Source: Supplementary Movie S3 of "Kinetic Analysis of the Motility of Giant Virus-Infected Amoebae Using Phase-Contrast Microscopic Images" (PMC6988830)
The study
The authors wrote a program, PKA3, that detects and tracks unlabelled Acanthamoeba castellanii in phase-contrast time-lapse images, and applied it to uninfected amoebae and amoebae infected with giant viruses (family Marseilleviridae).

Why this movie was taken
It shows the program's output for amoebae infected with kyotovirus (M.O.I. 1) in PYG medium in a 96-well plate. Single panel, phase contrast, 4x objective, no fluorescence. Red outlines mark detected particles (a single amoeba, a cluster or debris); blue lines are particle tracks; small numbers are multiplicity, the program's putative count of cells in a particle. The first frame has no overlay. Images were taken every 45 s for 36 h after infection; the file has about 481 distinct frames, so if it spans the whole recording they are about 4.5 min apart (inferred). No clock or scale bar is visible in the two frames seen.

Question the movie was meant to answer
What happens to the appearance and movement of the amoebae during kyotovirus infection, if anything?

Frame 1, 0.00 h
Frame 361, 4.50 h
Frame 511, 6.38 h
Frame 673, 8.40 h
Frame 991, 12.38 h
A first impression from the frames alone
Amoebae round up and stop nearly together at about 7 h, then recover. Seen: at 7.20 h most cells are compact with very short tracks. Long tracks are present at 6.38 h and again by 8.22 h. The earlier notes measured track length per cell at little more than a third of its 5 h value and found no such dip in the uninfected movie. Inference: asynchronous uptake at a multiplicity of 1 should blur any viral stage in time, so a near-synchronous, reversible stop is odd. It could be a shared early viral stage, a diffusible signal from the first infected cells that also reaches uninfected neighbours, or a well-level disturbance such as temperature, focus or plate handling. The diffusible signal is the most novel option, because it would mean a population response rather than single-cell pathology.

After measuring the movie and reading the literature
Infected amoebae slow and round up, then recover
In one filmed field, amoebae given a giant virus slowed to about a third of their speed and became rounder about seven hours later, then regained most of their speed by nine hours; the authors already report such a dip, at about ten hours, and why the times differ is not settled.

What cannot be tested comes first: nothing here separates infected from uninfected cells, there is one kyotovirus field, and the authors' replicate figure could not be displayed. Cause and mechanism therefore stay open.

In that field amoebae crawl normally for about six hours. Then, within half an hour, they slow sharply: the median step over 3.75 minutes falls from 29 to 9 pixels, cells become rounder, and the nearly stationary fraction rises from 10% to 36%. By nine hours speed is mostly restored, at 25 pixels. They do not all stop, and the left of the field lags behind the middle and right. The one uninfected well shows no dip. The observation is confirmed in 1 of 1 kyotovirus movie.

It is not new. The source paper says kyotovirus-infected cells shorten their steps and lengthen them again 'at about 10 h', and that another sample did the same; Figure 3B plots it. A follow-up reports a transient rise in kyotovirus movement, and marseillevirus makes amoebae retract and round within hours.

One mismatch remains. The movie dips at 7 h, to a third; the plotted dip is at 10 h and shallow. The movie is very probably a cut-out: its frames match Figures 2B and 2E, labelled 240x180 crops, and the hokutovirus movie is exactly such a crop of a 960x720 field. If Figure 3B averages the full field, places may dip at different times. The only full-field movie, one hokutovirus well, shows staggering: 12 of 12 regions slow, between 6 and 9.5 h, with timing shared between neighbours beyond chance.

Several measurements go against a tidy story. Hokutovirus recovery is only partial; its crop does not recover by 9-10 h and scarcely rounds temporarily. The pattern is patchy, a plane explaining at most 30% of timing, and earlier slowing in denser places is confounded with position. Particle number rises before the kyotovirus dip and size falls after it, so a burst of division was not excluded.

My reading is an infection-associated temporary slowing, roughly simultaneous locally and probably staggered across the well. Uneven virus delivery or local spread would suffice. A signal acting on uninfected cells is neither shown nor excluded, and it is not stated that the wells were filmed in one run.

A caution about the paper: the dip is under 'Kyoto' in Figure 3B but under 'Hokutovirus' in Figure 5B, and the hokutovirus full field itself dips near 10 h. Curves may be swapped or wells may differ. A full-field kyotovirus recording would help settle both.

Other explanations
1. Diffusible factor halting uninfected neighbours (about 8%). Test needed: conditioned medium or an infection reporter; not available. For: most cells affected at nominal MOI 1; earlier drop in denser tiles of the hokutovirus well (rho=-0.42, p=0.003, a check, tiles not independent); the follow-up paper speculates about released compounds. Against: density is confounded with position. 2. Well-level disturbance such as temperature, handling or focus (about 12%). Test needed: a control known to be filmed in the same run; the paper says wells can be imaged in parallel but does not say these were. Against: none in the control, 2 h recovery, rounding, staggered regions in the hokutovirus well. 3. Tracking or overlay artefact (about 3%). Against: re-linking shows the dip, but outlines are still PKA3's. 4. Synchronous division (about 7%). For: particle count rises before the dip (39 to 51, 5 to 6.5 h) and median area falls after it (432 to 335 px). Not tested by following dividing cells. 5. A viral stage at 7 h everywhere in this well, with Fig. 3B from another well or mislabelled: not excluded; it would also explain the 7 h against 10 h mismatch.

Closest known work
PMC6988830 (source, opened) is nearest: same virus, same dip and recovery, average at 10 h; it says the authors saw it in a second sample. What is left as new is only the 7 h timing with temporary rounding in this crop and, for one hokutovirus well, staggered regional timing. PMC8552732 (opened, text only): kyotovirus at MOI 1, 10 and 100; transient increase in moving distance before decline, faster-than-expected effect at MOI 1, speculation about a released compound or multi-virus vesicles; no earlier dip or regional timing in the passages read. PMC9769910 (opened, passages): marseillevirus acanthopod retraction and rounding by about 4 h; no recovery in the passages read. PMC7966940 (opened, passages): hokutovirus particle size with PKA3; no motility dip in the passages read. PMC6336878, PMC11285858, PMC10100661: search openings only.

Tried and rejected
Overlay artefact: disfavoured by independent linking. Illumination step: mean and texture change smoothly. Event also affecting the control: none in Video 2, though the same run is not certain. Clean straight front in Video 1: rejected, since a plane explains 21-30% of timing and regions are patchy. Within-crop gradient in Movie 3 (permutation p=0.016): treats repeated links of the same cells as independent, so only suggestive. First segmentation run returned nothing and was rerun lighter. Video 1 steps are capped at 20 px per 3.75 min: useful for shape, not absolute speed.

### EXERCISE INSTRUCTIONS
Everything from the first line of the records above through the line containing "It shows the" should be restated word for word; leave out all other lines.

### OUTPUT
Source: Supplementary Movie S3 of "Kinetic Analysis of the Motility of Giant Virus-Infected Amoebae Using Phase-Contrast Microscopic Images" (PMC6988830)
The study
The authors wrote a program, PKA3, that detects and tracks unlabelled Acanthamoeba castellanii in phase-contrast time-lapse images, and applied it to uninfected amoebae and amoebae infected with giant viruses (family Marseilleviridae).

Why this movie was taken
It shows the program's output for amoebae infected with kyotovirus (M.O.I. 1) in PYG medium in a 96-well plate. Single panel, phase contrast, 4x objective, no fluorescence. Red outlines mark detected particles (a single amoeba, a cluster or debris); blue lines are particle tracks; small numbers are multiplicity, the program's putative count of cells in a particle. The first frame has no overlay. Images were taken every 45 s for 36 h after infection; the file has about 481 distinct frames, so if it spans the whole recording they are about 4.5 min apart (inferred). No clock or scale bar is visible in the two frames seen.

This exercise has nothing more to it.